他伸手抚摸我的脸,一遍又一遍,眼里满是沉沉的目光,有些混沌,我无法看清他的想法,他在想什么,他要做什么。
我拉下他的手,“为什么是我,陈先生?”
他久久地沉凝地望着我,幽幽开口,“因为你是我的光明和黑暗。”
三十六
我目送陈旭阳离开,我原以为他到这儿是来消遣的,没想到这消遣是建立在利益之上的;他的真正目的是来谈关于入股这间闻名的温泉浴场的事宜;我对着他的背影直翻白眼,这个唯利是图的商人。

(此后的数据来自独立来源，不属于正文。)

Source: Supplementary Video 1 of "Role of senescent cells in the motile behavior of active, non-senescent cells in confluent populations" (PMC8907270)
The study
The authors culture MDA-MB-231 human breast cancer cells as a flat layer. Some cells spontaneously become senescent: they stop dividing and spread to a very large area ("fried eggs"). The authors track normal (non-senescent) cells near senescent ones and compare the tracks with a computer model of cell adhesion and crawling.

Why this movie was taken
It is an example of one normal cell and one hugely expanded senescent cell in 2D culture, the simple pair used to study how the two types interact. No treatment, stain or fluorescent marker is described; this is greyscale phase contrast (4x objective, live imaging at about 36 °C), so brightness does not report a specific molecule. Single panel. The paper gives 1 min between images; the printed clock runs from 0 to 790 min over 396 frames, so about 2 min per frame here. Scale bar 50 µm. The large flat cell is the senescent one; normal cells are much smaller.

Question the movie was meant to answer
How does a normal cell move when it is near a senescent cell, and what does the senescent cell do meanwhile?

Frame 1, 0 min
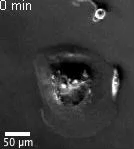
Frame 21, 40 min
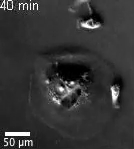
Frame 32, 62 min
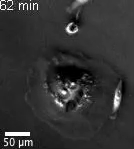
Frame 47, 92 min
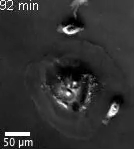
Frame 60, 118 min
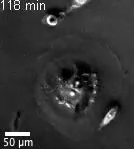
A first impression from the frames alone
The senescent core turns one way, holds, then turns back. Seen: two bright bodies stay about 22-28 µm apart while the line joining them swings by roughly 45-50° by about 144 min, holds to about 314 min, and returns to near or past its starting angle by 790 min. The nearly fixed spacing fits rotation of a unit better than separate drift. Established: nuclei and perinuclear material can be rotated by microtubule motors or actomyosin flow. Inference: a turn that reverses suggests a changing torque as margin tension is redistributed, rather than a fixed chiral swirl. The background does not mention rotation.

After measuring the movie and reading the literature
Spots in a senescent cell twist, then untwist
In one giant ageing (senescent) cancer cell, three bright spots in and beside what looks like the nucleus turned together by about 48 degrees, paused, and then turned back in steps to about where they started, though it is not shown that the whole nucleus turned back with them.

The movie was made to show a normal breast cancer cell crawling round a giant senescent one. The first reader looked inside the senescent cell and saw two bright bodies swing round each other and back. That motion is real, in the one cell available.

I tracked both bodies through all 396 frames and checked identities where a third speck appears. Their joining line turns counter-clockwise from 21° to about 65° in 100 min, wobbles until about 314 min, then returns in three clockwise steps of about 30°, 16° and 17°, ending at 12°. Two points cannot show that a unit rotates, so I added a third body. It follows the pair (slope 0.96, r = 0.96), and the direction between the two outer bodies also turns out and back. Rigid rotation fits the three to about 1 µm; translation alone leaves about 8 µm during the hold.

What turns is less clear. The first reader's 'granular core' is too broad: granules further out do not follow. The natural reading is a nucleus with attached bodies. Inner texture supports this for the first turn (90% of 42 frame pairs) but contradicts it for the return (18% of 66 pairs), although the same method sees both turns when the bodies are left in. This matches a condition the first reader listed as refuting. Shading and overlying granules might hide a return, but I cannot show that. A perinuclear group swinging without the nuclear body remains a strong rival.

The proposed cause, torque changing with margin tension, is untested. Turns overlap by eye with margin extension or retraction, but lamella motion did not predict the sign of turning, and my attempt to trace the margin failed. Coupling to the orbiting neighbour is weak. The group's reversal does rule out a constant, single-handed drive acting on it.

The source paper says senescent cells barely move and reports no turning inside them. Figure 1d shows this cell with only the neighbour's track, and Figure 2 plots only normal cells. The other two movies are simulations, so repetition is not testable. Nuclear rotation itself is known: Caco-2 nuclei turn at about 50°/h, always clockwise, and fibroblast nuclei follow actin swirling. I found none in senescent cells. This is a modest new case, and the return of the three bodies is its unusual part.

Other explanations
1. A perinuclear group (A, B, C and attached material) swings while the nuclear body does not turn back with it (about 35%). For: inner texture misses the return; outer granules do not follow. Against: A lies inside the round profile and moves rigidly with B and C; inner texture does follow the first turn.
2. Unrelated mixture: true nuclear turn first, later rearrangement of the bodies at different depths (about 15%). For: the asymmetry in a check. Against: residual stays near 1 µm throughout.
3. Separate drift or identity swap (under 3%). Against: checks.
4. Camera rotation or splicing (under 1%). Against: outer texture does not turn with the group; no duplicated frames. No background fiducial was tracked.

Rivals for the cause:
5. Counter-torque from the encircling neighbour (about 10%). For: over the first 144 min it orbits clockwise by about 49° while A-B turns +49°; zero-lag rate correlation -0.29, shift-null 95% 0.27. Against: both angles share A as origin, many lags were examined, and the neighbour's angle changes little in clockwise step 2.
6. Side effect of core translation (about 15% for step 1). For: 0.65 µm/min around frames 141-165 against a median of 0.19. Against: rate against vx has p = 0.15.
7. Constant one-handed swirl. Excluded for the three-body group by its reversal; switching chirality is not excluded.

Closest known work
- PMC12387757, the nearest (opened by search terms). Isolated Caco-2 carcinoma cells: nuclei rotate with the cytoplasm, always clockwise, about 50°/h, for over 8 h, driven by dorsal concentric actomyosin. Same: a turn of similar speed in a round, spread cancer cell. Different: one-way, cytoplasm co-rotates, not senescent. It also cites MDCK rotation in either direction and a theory in which direction is chosen spontaneously.
- PMC6432717 (opened by search terms). Nuclei follow counter-clockwise actin swirling in fibroblasts on islands, and drug-induced swirling in keratinocytes. No spontaneous reversal in the passages read.
- PMC6237597 (opened by search terms). Mentions nuclear rotation in Caco-2 sheets.
- PMC3972233 (opened by search terms). Its abstract reports oscillating nuclear movement in glioma cells on patterns; it cites papers on dynein-driven nuclear rotation.
- PMC2819424 (dynein and nuclear rotation): could not be opened.
- PMC12621461: search opening only; altered nucleus-cytoskeleton coupling in senescent fibroblasts.

Left as new: the setting (one spontaneously senescent MDA-MB-231 cell) and the stepwise return of the group. Searches found no report in senescent cells, but search covers titles and abstracts only.

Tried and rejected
- First C track drifted to other specks; replaced by lab-angle continuity with forward/backward agreement.
- Frame-to-frame annulus registration passes a synthetic ±7° control but accumulates error; repeated at long lag with masked bodies. Both fail to show the return in inner texture.
- Signed margin radius by sector: the traced edge followed the core boundary and the mask, not the margin, in most sectors. Its correlations (r = 0.55 at 315°, 0.38 at 0°, p <= 0.04) are discarded as contaminated.
- Lamella motion energy against turning rate: 14 tests, no signed link. A weak test, not proof of absence.
- Neighbour coupling and core-velocity coupling: not convincing.

转过脸正想看看窗外的风景,却看到一双细长的眼,黑色的瞳孔闪着璀璨的光芒,眼神中又透着些许冷漠和高傲仔细看甚至还有些不经意的轻佻。
但转瞬,那双眼就溢出了笑意。
郑逍南。
我心里一慌,只见他穿着一身白色的宽大浴袍,站在窗外,衣角随着轻风悠悠飘动,乍一看竟有几分仙风道骨的味道;这身随意的衣裳却让他穿地风雅无比。
他对我微笑着向门口走来,我反射性地一下站起来,转身就走。
我不能见他,可又一下理不出不见他的理由,只是觉得一阵阵的羞耻,红潮在我脸上泛滥开来,如果他问我,我该怎么回答,为什么在这里为什么和陈旭阳在一起,我无法回答任何一个问题。
荒谬!从始至终所有的事都很荒谬。
我抱着脑袋疾步走,可身后却传来同样急促的脚步声,我回头才发现他竟跟了上来。
我对这个地方还不熟,为了摆脱郑逍南,我只得一个劲地乱窜。
也不知道窜到了什么地方,忽然一道人影从我身边掠过,携带着一阵腥风,我下意识捂住了鼻子,可还未等我弄明白怎么回事,又一道人影飞了过去。
两道影子纠缠在一起,只听得前面传来哎呀一声,便是一道血光闪过。
有什么东西飞溅到了我的身上,我低头看,只见浴袍的下摆染上了一抹猩红。
血!
我赶紧抬头想看清楚在这短短片刻之间到底发生了什么。